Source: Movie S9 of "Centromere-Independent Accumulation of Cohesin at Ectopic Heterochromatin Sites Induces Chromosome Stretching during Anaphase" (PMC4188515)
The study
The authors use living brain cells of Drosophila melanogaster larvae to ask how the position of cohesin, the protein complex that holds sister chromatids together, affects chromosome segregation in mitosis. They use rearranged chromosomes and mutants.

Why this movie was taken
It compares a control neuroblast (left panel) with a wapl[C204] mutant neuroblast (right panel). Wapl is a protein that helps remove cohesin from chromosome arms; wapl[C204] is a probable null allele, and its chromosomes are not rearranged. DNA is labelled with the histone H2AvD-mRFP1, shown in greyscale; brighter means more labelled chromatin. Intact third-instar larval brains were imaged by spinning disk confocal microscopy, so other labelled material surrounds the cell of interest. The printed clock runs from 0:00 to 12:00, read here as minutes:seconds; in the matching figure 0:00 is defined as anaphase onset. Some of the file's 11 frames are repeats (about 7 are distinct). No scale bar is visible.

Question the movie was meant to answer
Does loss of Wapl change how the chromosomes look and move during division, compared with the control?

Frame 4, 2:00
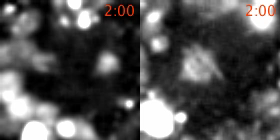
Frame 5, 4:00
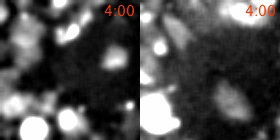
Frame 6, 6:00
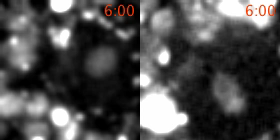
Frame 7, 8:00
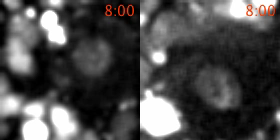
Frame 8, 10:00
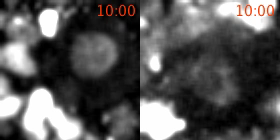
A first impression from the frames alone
Mutant sisters stay elongated along the spindle axis even when matched to the control by stage rather than by clock. Seen: at 4:00 the mutant sisters are about as far apart, in plate lengths, as the control's at 2:00, so these frames are roughly stage-matched. At that match the larger cell's mutant group is about three quarters of a plate length long along the division axis and tapers toward the midzone. The control's compact sister is about half a plate length. Two minutes later the mutant group is still about as long, while the control's has stayed compact. Known: Wapl removes arm cohesin, and late-resolving arms trail and stretch. Inference: a later anaphase start explains late separation but not shape persisting after separation, so arms may recoil or compact more slowly without Wapl. Against this, the sampling is coarse, wild-type sisters taper briefly, the control's other sister has trailing prongs at 2:00, and this is one cell per genotype.

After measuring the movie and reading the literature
Wapl-mutant chromosome sets stretched, one stays long
In the one wapl-mutant fly brain stem cell shown, both separated chromosome sets are stretched along the division axis, but two minutes later only one of the two is still long; the stretching itself is what the source paper pictures and measures.

The part that fails first: the claim that mutant sisters 'stay' elongated holds for 1 of 2 sisters in 1 cell. No second wapl cell is available, since Movie S3 is the same cell, so repetition cannot be tested.

When a fly neuroblast divides, chromatids are pulled to the poles centromere first and the arms trail. Wapl normally strips cohesin from arms beforehand. At 4:00 both mutant masses are elongated along the spindle: 0.75 of a plate long by 0.43 wide in the larger cell and 0.59 in the smaller. The control's measurable sister is 0.42 by 0.43 at 2:00, at about the same separation in plate lengths, and 0.50 at 4:00. Its other sister may be 0.49-0.59, but merges with neighbours, so the clear stage-matched difference is in the larger mutant sister. Two other wild-type cells (S1, S5) are compact at comparable or larger separations, and a C(2)EN cell with visibly trailing arms (S6) shows long masses by the same measure.

By 6:00 the larger sister is unchanged (43.7 to 43.9 px), but the smaller shortens by about 45% (54.7 to 30.4 px in S3 scale) and looks round in Fig 7A. Arms in this cell can therefore shorten quickly, unless tilt misleads, which weighs against slow recoil as a general effect of losing Wapl. Constant length in the larger sister may also hide recoil under nuclear growth.

Timing needs care. The same cell in Fig 3A is labelled 2 minutes earlier than in Fig 7A, so the apparent late separation is partly a choice of time zero. Neither clock removes the larger sister's elongation, because the comparison here is by separation. The reader's point that timing alone is not enough is supported for that sister; the recoil inference is not shown.

The source paper holds the main result: Fig 7 shows this cell and plots a 26% longer pole-to-telomere length, Fig 4 shows slower cohesin loss, and the Discussion notes stretching in late anaphase and suggests unresolved DNA links. Yeast arms also stretch through residual cohesion and then recoil. What remains is a separation-matched measurement and unequal sisters in one cell. The stretching seen is ordinary for this mutant; its cause is inferred, not tested by the movie.

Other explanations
1. Slower recoil or compaction without Wapl, as a separate defect: about 7%. For: larger sister 43.7 to 43.9 px, 1 of 2. Against: smaller sister shortens about 45% in 2 min, 1 of 2. The paper allows for chromosome structure and rigidity effects.
2. Larger sister merely frozen by nuclear reassembly, or with shortening hidden by nuclear growth: compatible with the main explanation; control masses grow over the same period. Inference.
3. Clock offset only: under 5% for the larger sister, since matching by separation or furrow leaves the difference; but the clock is uncertain by about 2 min, so it does explain at least part of the apparent delay.
4. View, tilt, focus and choice of example: about 15% for most of the effect. The control's left sister is unreliable and may be 0.49-0.59 plate; the mutant mass, about 5.4 um by the Fig 7A bar if the crop is the same, is near the top of the plotted wapl range. The smaller sister's shortening could also be tilt.
5. Background: the listed wapl stock with labelled histone carries Rad21(3TEV)-EGFP, and only wapl males were used. Not excluded.

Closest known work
PMC4188515 (opened), nearest: same cell, essentially the same length measure, same conclusion. Left over: the separation-matched comparison and the unequal sisters at 6:00, in one cell.
PMC2938479 (opened, passages): budding yeast arms stretch through residual cohesion, then recoil with condensin. Same stretch-then-recoil idea; differs in organism and locus markers, and has no Wapl loss in the passages read.
PMC9586560 (abstract only): yeast, cohesin removal in anaphase and chromatid structure. PMC5831647 (abstract opening only): Drosophila Brca2, Pds5 and Wapl; metaphase cohesion, not anaphase shape in what was shown.

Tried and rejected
Stage offset as the whole explanation: rejected for the larger sister. S3 as an independent repeat: rejected, same cell; reused to measure the smaller sister, which went against persistence. S4 wild type: no measurable pair. Control left sister: masks failed, a cropped box touched its edges at every threshold, and the short profile is unreliable. S1 frame 28 and S5 frames from about 9 are affected by neighbours or nuclear growth; the S1 and S6 plate lengths used in a check were nominal. Eight searches found no other report of wapl mass shape after separation; title and abstract searches are weak evidence of absence.

_ _ _ _ _ _ _

■ **PROBLEM REQUIREMENTS**: Please write out exactly, and only, the lines from the beginning of the entries through the line containing "Frame 8, 10:00", including both and skipping all pictures.

■ **WORKED SOLUTION**:
Source: Movie S9 of "Centromere-Independent Accumulation of Cohesin at Ectopic Heterochromatin Sites Induces Chromosome Stretching during Anaphase" (PMC4188515)
The study
The authors use living brain cells of Drosophila melanogaster larvae to ask how the position of cohesin, the protein complex that holds sister chromatids together, affects chromosome segregation in mitosis. They use rearranged chromosomes and mutants.

Why this movie was taken
It compares a control neuroblast (left panel) with a wapl[C204] mutant neuroblast (right panel). Wapl is a protein that helps remove cohesin from chromosome arms; wapl[C204] is a probable null allele, and its chromosomes are not rearranged. DNA is labelled with the histone H2AvD-mRFP1, shown in greyscale; brighter means more labelled chromatin. Intact third-instar larval brains were imaged by spinning disk confocal microscopy, so other labelled material surrounds the cell of interest. The printed clock runs from 0:00 to 12:00, read here as minutes:seconds; in the matching figure 0:00 is defined as anaphase onset. Some of the file's 11 frames are repeats (about 7 are distinct). No scale bar is visible.

Question the movie was meant to answer
Does loss of Wapl change how the chromosomes look and move during division, compared with the control?

Frame 4, 2:00
Frame 5, 4:00
Frame 6, 6:00
Frame 7, 8:00
Frame 8, 10:00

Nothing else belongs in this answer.